Treatment during pregnancy is intended to both treat the pregnant women and prevent transmission to the fetuses. Treatment is imperative and should not be postponed due to the risk of miscarriage, prematurity or fetal infection7. Liposomal amphotericin B (LAmB) is the drug of choice because of its higher safety profile and effectiveness when compared to pentavalent antimonials or amphotericin B deoxycholate, which presents a higher risk of nephrotoxicity. No case of vertical transmission of VL nor any abnormality in the fetus was reported after liposomal amphotericin B treatment1,3. However, pentavalent antimonials can cross the placental barrier and, in theory, cause mental retardation. The use of LAmB offers the additional advantage of a short-term treatment and provides a rapid improvement in clinical and laboratory parameters7. The main disadvantage of this drug is its high cost, which explains the preference for antimonials in developing countries, in spite of the secondary expenses related to prolonged hospitalization, emergence of resistance, therapeutic failures and adverse effects such as abortion and preterm labor in pregnant women. In a retrospective analysis Mueller et al. reviewed 39 cases of pregnant women suffering from VL in Eastern Sudan between 2004 and 2005, 23 of whom were treated with sodium stibogluconate, 12 with LAmB and 4 with both drugs. The most striking feature was that there were 13 (57%) spontaneous abortions in the sodium stibogluconate monotherapy group and none in the other two groups. All spontaneous abortions occurred in the first two quarters1.
The criteria for cure are essentially clinical, with disappearance of the fever, gradual reduction of hepatosplenomegaly, improvement of hematological parameters and weight gain. In this situation, parasitological control is dispensable. The resurgence of eosinophils is a sign of good prognosis. Serological tests have little use because they later become normal11. Follow-up should be made for 12 months after treatment, and the patient is considered cured if he remains clinically stable in this period.
The prevention and control of leishmaniasis require a combination of intervention strategies, since the transmission occurs in a complex biological system involving the human host, the parasite, the vector, and the reservoir5. Some measures of individual protection should be stimulated, such as the use of fine mesh on mosquito nets, the use of screens on doors and windows, and the use of repellents11.

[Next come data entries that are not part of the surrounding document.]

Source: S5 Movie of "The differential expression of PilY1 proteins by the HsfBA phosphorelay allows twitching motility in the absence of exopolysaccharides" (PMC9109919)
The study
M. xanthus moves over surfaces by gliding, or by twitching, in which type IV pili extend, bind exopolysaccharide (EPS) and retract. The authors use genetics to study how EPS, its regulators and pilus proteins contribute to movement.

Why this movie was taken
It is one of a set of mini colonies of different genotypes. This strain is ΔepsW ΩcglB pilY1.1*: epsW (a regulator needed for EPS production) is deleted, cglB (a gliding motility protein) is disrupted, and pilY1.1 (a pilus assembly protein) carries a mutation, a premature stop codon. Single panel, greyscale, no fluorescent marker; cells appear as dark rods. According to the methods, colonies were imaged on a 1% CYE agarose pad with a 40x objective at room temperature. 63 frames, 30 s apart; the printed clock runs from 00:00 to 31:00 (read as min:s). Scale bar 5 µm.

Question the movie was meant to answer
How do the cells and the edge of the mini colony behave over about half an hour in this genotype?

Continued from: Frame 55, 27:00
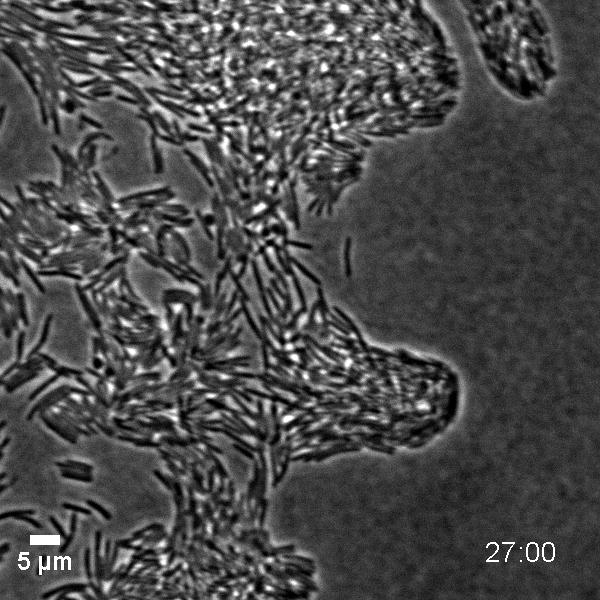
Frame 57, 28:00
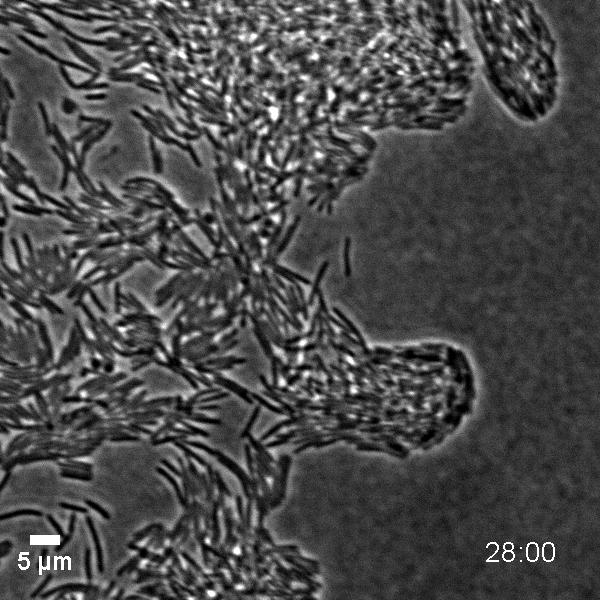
The colony is rebuilding the swarm's supply on one side while losing it on another. The block of cells at the swarm's rear extends back toward the colony by 27:30, and by 28:00 a dense, aligned band spans the bare agar. The neck's spaced rods pack together as a fan of pocket cells joins them. Meanwhile, the broad junction with the lower stream opens, leaving thin chains across bare agar; its cells splay and gather into a raft on the lower colony. Pili probably keep pulling cells toward competing neighbours, so connections move instead of lasting.

The swarm's tip gains nearly 3 µm at a fairly even pace while blunt, again showing that shape predicts speed poorly. The upper flank gains about 2 µm and almost meets the neighbouring swarm, which advances 3-4 µm.

The stranded shoulder cell stays still, as does a small block of two or three cells even when the new band reaches it, so contact alone does not quickly trigger movement.

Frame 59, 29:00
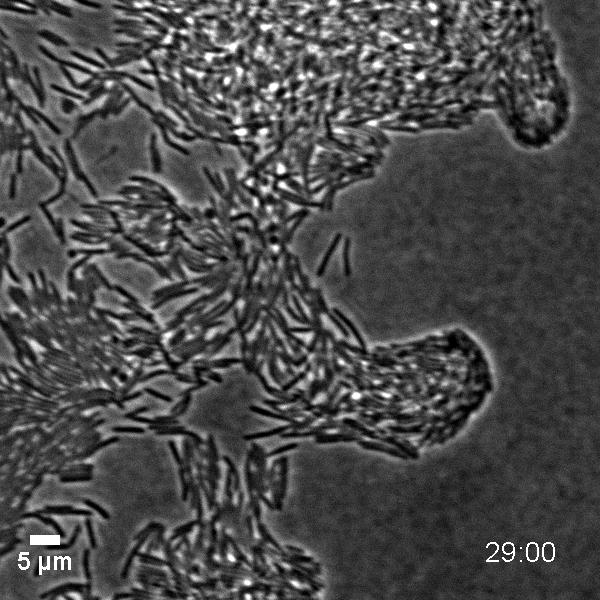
The colony reroutes its contact with the swarm. The thin chain to the swarm's lower rear breaks by 28:30, and the band behind it draws back, leaving scattered cells around bare agar. Meanwhile a broad, aligned stream pushes into the pocket, overruns a tightly curled bundle by 29:00 and meets the cells fanning from the neck. The junction with the lower colony shrinks to almost nothing. Despite this, the swarm's tip gains about 3 µm at an even pace, so uninterrupted supply is not needed for short advances.

The neighbouring swarm advances about 4 µm and fuses with the upper flank, probably through pilus contacts once they are close, though convergence alone could suffice.

A cell leaves the neck end-first toward the stranded one, moving about 3 µm by 28:30 and nearly 2 µm more by 29:00, when its trailing end is free of the group. Losing contact therefore does not stop it at once; a pilus already attached to the agar or to the stranded cell could keep drawing it forward. The stranded cell and small block stay still.

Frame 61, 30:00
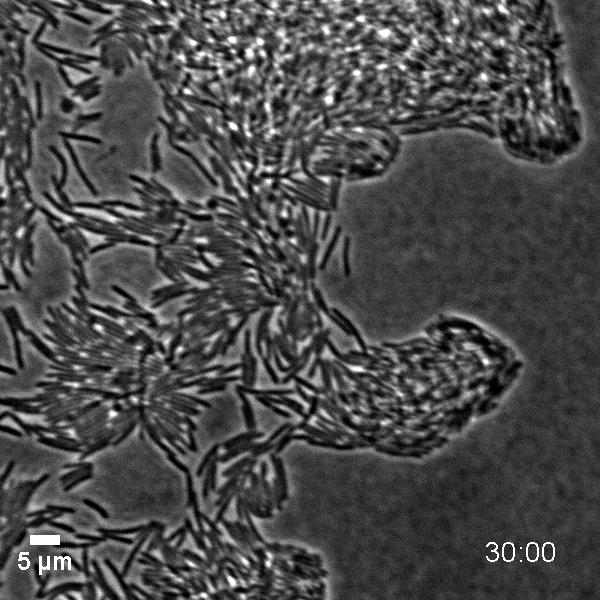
The colony is pulling its streams into separate radial groups while the swarm speeds up. The tip gains about 2 µm by 29:30 and nearly 3 µm more by 30:00, sharpening into a point. Pointing and speed rise together again, but blunt lobes advanced earlier, so shape is probably a by-product of how cells align.

In the pocket, the dense stream loses its broad tie to the lower-left colony and draws into an aster, with cells radiating from a shared centre. Poles there may be held by pili or surface material, although cells diverging toward competing neighbours could form the same pattern. A second fan packs into the neck, and the lower raft rebuilds a thin bridge to the swarm's rear, so that near-loss of contact was brief.

Near the neck, a loose bundle tightens into a smooth, oval raft, as mutual pulling would do. Neck cells now line up beside the stranded cell, which stays still. The small block merely turns as its neighbours withdraw.

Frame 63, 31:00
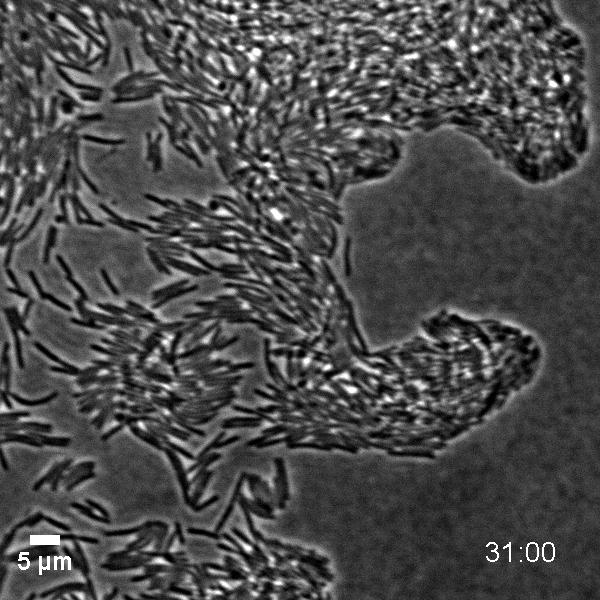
The colony keeps regrouping to the end, now feeding the swarm through its neck. Neck cells pack into a dense, slanting stream within a minute, and pocket cells fill the swarm's rear. The tip rounds yet gains about 2 µm in each half-minute, little slower than before, while the upper flank advances about 3 µm. The oval raft fuses with the sheet behind it, and the aster tightens, loses its orderly centre and draws away from the neck, so both were passing arrangements. The swarm's bridge to the lower raft breaks again.

Cells beside the stranded one slide into the neck by 30:30, but it stays still, so proximity does not rescue it; it may be inactive or have nothing its pili can hold.

Over the half hour, this genotype mostly moves in cohesive, reshuffling groups. Pilus retraction on neighbours and residual surface material remains the likeliest engine. Companion movies support this: a pilus-minus Ω*cglB* colony is motionless for five minutes, and the parental Δ*epsW* Ω*cglB* colony rearranges inside but hardly moves its edge in 31 min, so the *pilY1.1* mutation appears to restore spreading. How it does so the movie cannot show.

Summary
*M. xanthus* cells in this strain spread mainly as cohesive, reshuffling groups. Pili normally extend, attach and retract; with CglB disrupted and EPS expected to be low, retraction on neighbours and residual surface material is the likeliest engine, though the movie shows no pili. From a ragged, closed margin at 00:00, rafts advanced at about 2-2.5 µm/min by 04:00, too fast for growth. Cells streamed into an upper finger, which ran along the rim at 6-7 µm/min by 12:00-14:30, absorbed a slower raft and split into two lobes by 16:30. Streams then tied colony, swarm and lower raft into a network around bare agar (20:00-21:30). There the swarm's front stalled until about 23:00, then resumed from its former outer flank as a finger pointing away from the colony (23:30-26:00), while its links to the colony repeatedly broke and re-formed. A neighbouring swarm fused with the upper flank by 29:00, and both fronts were still advancing at 31:00. Agar opening behind them shows redistribution rather than uniform expansion.

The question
The movie answers the descriptive question clearly. The edge changes from a ragged rim (00:00) to lobes and fingers tens of micrometres farther out (16:30, 26:00, 31:00), although a neighbouring swarm contributes to the final upper flank. Cells move in groups that merge, split and exchange members, while many separated cells stall; the shoulder cell shifts less than 2 µm from 21:30 to 31:00. A short lone cell travelled about 4 µm by 23:30, so stalling is not absolute.

Companion movies narrow the mechanism. The parental Δ*epsW* Ω*cglB* edge gains at most about 2 µm in 31 min although cells inside rearrange, so the *pilY1.1* mutation appears to be what restores spreading; a *pilW1* mutant, altered in the same minor-pilin set, spreads similarly. A Δ*pilA* Ω*cglB* colony and its isolated cells are motionless for five minutes, which makes residual gliding unlikely, although that movie is short and keeps *epsW*. In other work, pilus set 1 or set 3 alone supports twitching (PMC7541494), so set 3 probably builds the pili here, perhaps with a tip that needs less EPS. This movie cannot test that.

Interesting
1. Separated cells often stall beside moving groups, sometimes even after contact. Lone gliding-defective cells with normal EPS do not move on agar either (PMC3016331), so this may be ordinary pilus-driven group movement rather than a peculiarity of the genotype; lack of anchors or inactivity also fit. The stalling is clear, the cause uncertain. Test: label pili and EPS, add purified EPS, and check viability and membrane potential.

2. Lobes of one swarm advance at different rates (16:30-19:00), and both blunt and pointed fronts move. Pilus polarity inside the group may set speed more than size, shape or supply. Confidence is moderate for the uneven advance, low for polarity. Test: track sparsely labelled cells carrying a fluorescent pilus-polarity marker, with traction-force imaging.

3. Round, dark bodies lie among the cells from 00:00 and cluster at the neck (26:00). Most are 1.5-2 µm across against about 0.7 µm for the rods, and one stays put from 21:30 to 31:00 while cells stream past. Rounded or damaged cells are likely; upright rods are possible, since EPS-deficient cells stand up more often in methylcellulose (PMC4731782). Confidence is low. Test: three-dimensional membrane imaging with a viability dye.

We are facing an endemic and neglected disease that, although rare in pregnancy, should be included in the differential diagnosis of all physicians who encounter women presenting signs and symptoms compatible with VL, especially prolonged fever in endemic areas. Thus, the recognition of signs and symptoms and early treatment are essential for survival and reduction of vertical transmission risk in pregnant women with VL. Currently, LAmB is the drug of choice for treatment due to its high cure rate and safety profile, but further studies and discussions are still needed in the scientific-academic scope, to better pathophysiologically elucidate VL and its effects in pregnancy.